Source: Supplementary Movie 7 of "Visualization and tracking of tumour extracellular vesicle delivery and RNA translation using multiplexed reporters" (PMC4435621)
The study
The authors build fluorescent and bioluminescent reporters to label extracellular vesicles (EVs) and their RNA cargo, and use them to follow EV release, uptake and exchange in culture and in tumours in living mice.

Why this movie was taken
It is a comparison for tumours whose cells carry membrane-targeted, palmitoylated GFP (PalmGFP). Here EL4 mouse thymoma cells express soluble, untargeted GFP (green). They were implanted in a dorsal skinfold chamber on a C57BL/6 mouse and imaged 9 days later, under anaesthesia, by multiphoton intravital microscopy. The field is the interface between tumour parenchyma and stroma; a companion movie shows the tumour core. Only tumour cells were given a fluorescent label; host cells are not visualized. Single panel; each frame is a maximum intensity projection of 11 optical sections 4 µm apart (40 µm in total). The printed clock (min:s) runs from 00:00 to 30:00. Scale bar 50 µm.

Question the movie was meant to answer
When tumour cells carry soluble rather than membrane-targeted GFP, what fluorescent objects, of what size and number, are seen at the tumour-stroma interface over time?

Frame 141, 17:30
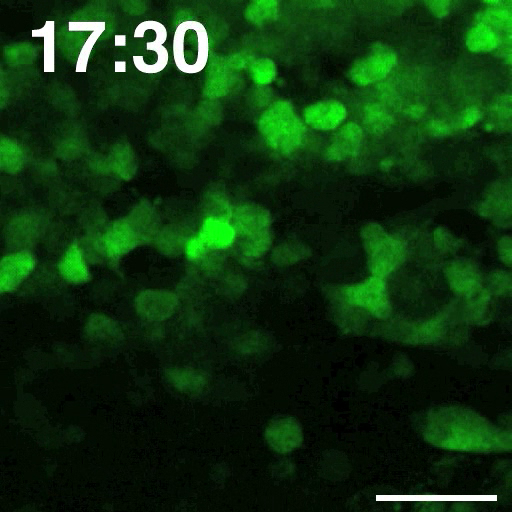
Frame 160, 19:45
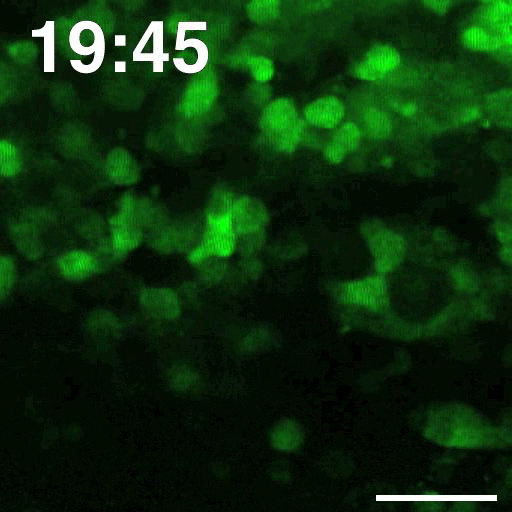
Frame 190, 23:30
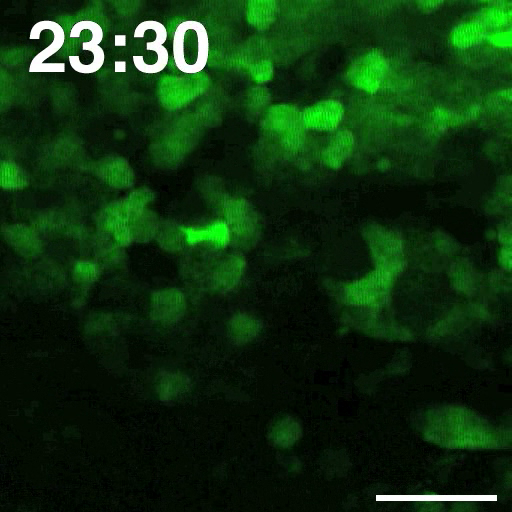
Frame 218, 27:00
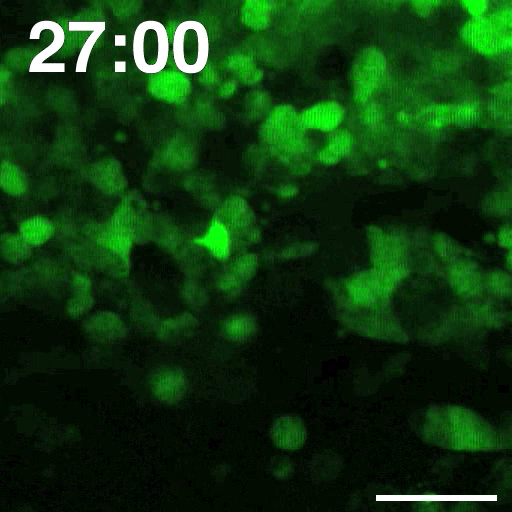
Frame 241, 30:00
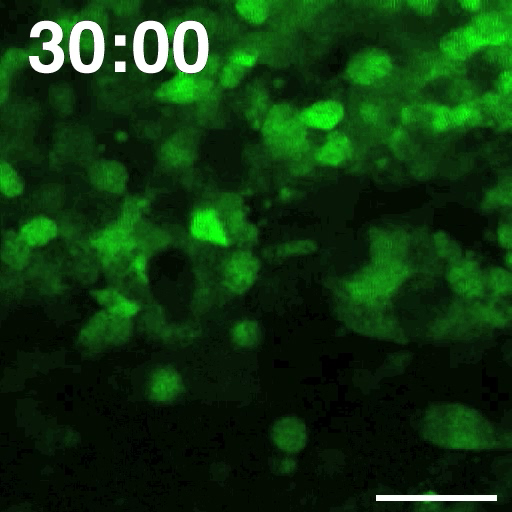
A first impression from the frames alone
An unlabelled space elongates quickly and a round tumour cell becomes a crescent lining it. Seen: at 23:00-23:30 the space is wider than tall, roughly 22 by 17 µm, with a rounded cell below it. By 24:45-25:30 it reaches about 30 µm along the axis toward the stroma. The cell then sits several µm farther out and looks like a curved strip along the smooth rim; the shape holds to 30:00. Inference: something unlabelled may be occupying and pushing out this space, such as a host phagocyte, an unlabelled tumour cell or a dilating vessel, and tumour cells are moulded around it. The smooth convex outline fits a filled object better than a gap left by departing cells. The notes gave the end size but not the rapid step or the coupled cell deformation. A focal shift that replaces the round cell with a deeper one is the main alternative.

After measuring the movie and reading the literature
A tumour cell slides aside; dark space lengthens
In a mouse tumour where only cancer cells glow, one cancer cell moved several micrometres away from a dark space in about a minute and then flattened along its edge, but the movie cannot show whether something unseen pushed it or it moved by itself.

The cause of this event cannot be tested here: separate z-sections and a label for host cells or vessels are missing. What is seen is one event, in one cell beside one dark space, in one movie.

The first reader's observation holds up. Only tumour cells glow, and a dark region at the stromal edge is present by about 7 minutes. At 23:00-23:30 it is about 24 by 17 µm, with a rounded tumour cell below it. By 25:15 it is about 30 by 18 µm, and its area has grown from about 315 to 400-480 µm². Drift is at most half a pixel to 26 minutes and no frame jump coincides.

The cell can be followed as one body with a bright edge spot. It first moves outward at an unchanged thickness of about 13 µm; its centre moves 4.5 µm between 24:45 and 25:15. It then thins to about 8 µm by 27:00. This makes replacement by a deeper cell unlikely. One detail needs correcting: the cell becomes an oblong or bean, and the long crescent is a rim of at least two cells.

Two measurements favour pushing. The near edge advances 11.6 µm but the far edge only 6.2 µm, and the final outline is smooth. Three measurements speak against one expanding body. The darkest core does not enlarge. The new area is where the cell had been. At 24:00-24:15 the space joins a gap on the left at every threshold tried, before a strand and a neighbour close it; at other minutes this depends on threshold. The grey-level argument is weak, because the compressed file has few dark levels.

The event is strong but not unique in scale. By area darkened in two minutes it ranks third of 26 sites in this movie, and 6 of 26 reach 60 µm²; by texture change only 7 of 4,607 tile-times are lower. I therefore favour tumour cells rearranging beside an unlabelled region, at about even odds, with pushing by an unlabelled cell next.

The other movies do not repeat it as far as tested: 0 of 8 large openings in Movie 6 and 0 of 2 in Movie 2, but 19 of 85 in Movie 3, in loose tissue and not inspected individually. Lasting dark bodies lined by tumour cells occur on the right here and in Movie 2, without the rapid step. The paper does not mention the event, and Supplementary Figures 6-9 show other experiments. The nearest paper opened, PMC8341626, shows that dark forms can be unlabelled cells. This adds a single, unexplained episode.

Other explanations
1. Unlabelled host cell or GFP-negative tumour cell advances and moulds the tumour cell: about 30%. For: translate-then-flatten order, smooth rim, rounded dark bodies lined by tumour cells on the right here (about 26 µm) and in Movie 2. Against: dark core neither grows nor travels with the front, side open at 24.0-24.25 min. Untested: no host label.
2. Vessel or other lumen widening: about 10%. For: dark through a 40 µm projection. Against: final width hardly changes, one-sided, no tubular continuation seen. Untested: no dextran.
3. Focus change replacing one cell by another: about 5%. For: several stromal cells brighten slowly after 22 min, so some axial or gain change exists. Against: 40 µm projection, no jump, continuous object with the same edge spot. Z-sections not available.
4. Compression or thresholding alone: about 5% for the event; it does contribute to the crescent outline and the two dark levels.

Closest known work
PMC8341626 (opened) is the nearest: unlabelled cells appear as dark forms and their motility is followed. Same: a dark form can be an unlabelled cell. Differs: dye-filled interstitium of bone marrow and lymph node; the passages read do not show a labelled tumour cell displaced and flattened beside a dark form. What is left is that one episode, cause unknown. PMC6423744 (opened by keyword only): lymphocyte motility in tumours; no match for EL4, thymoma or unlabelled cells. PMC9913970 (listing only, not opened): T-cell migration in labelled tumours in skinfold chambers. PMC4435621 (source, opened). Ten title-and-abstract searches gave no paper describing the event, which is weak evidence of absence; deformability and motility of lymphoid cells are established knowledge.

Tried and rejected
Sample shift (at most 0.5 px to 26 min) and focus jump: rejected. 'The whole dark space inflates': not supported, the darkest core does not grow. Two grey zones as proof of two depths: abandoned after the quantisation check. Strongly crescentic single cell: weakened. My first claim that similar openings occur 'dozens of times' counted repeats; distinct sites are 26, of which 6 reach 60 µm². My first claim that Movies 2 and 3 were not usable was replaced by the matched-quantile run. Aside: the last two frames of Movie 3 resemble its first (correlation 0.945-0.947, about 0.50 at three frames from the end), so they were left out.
==
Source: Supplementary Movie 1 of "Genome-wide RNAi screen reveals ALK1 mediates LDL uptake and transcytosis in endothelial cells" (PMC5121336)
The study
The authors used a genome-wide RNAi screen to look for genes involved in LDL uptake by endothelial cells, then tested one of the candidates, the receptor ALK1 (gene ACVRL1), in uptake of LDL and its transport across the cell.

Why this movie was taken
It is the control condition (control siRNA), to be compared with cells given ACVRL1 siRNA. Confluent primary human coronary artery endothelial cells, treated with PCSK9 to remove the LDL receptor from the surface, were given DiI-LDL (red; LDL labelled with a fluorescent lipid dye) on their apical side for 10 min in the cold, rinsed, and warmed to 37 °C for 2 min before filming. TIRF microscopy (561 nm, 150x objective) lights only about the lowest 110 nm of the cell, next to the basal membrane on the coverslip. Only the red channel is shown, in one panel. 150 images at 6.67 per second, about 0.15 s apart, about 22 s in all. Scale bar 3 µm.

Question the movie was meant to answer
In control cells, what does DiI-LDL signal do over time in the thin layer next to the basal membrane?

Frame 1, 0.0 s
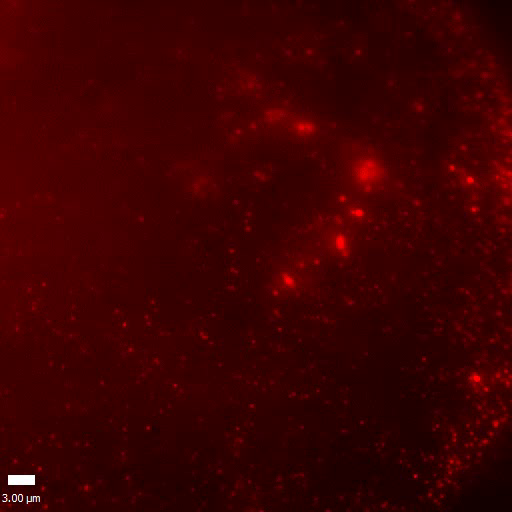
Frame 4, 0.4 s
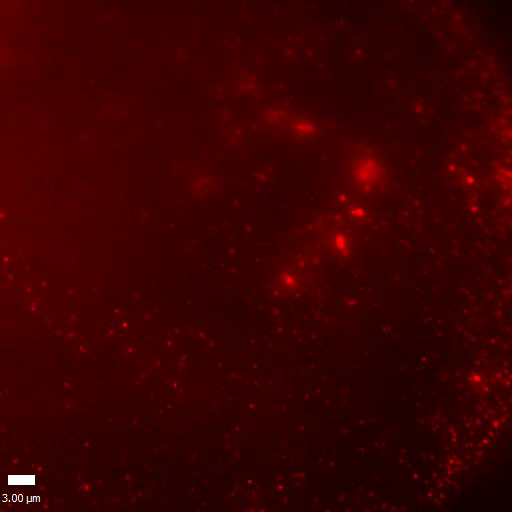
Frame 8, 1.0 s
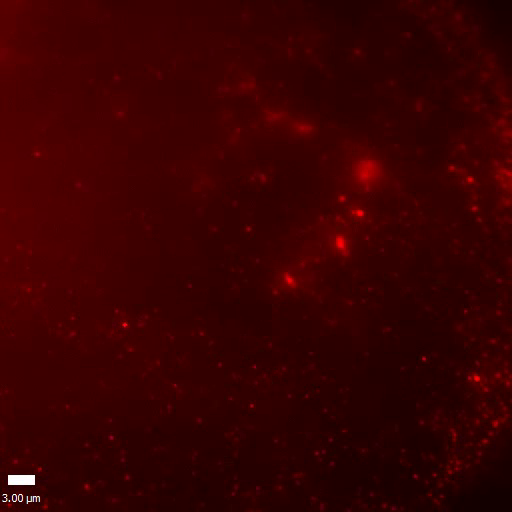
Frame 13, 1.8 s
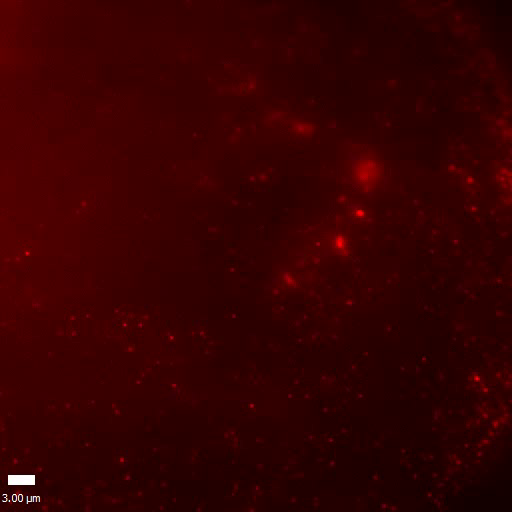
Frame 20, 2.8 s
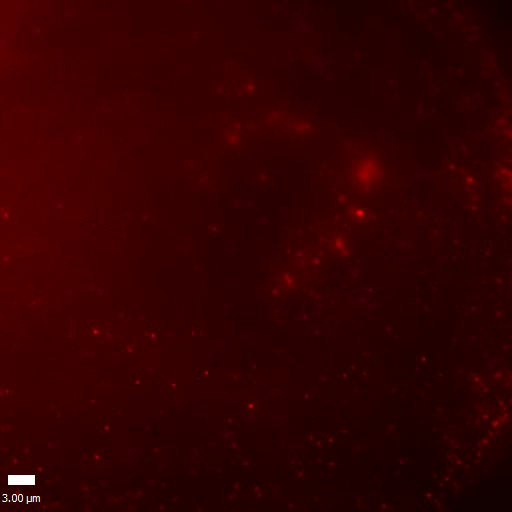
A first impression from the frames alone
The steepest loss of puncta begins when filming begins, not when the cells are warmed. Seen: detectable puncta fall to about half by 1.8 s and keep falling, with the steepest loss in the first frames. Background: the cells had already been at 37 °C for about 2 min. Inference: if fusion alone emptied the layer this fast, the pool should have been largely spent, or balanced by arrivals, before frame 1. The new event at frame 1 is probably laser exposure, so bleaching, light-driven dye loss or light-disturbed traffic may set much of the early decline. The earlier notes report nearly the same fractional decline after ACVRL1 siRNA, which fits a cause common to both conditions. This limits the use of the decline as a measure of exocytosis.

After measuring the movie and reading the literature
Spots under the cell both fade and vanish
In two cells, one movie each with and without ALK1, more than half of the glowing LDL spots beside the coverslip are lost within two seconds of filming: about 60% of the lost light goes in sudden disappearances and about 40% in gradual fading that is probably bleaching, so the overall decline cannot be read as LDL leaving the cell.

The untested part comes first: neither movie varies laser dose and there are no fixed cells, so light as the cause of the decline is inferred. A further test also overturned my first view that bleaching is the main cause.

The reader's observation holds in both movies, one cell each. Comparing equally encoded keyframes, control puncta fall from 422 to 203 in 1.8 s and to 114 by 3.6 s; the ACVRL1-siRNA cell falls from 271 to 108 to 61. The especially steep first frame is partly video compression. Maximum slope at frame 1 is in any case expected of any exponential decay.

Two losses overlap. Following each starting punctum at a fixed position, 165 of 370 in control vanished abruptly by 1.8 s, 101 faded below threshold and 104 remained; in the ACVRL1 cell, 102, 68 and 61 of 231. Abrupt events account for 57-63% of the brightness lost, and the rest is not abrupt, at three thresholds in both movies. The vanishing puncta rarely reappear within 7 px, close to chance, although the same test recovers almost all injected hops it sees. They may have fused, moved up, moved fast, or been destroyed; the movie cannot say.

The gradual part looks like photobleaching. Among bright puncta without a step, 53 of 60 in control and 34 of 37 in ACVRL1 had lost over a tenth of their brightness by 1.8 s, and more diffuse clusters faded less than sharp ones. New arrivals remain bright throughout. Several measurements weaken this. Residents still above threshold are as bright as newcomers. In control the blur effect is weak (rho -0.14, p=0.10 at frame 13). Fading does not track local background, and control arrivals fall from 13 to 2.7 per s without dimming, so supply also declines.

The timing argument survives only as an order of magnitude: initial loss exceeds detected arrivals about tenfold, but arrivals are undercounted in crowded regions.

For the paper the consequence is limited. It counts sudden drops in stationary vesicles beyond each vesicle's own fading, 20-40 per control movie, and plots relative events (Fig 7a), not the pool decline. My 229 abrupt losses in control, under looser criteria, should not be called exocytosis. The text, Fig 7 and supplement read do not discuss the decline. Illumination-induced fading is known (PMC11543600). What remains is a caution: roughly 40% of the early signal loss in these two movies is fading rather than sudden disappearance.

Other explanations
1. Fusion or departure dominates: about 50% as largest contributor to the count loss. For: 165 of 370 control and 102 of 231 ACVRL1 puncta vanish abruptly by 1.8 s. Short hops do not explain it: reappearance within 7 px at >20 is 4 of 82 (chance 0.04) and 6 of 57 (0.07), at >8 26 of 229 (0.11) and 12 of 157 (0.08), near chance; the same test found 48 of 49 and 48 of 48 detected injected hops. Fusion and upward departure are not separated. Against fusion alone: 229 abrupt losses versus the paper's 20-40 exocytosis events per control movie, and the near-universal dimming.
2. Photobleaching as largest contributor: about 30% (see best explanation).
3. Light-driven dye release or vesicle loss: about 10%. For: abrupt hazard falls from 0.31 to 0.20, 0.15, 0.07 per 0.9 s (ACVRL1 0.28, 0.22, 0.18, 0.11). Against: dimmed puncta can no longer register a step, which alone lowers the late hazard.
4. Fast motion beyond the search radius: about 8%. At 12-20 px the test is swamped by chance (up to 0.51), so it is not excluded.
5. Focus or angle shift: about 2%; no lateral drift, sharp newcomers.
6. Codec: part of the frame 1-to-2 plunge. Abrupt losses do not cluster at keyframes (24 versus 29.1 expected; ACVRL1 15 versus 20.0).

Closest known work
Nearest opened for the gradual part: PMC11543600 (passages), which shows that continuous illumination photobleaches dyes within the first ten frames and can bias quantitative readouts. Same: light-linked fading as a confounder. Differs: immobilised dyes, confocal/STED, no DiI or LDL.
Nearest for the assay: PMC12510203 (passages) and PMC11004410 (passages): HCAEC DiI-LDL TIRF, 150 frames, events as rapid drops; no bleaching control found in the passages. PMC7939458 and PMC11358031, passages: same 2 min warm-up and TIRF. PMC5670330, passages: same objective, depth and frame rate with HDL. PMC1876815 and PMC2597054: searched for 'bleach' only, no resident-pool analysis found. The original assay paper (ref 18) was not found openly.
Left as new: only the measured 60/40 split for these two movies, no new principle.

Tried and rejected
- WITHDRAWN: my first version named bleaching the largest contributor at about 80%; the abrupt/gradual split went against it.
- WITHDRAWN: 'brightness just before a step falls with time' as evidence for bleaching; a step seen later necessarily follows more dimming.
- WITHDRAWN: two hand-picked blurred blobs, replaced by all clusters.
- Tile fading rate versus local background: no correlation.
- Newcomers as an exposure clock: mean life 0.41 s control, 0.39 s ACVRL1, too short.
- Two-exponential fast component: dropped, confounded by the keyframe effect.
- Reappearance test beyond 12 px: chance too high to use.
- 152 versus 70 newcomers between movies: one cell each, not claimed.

**About this exercise**.
Look through the listing, and copy each line in which the string "authors" turns up.

**Task output**.
The authors build fluorescent and bioluminescent reporters to label extracellular vesicles (EVs) and their RNA cargo, and use them to follow EV release, uptake and exchange in culture and in tumours in living mice.
The authors used a genome-wide RNAi screen to look for genes involved in LDL uptake by endothelial cells, then tested one of the candidates, the receptor ALK1 (gene ACVRL1), in uptake of LDL and its transport across the cell.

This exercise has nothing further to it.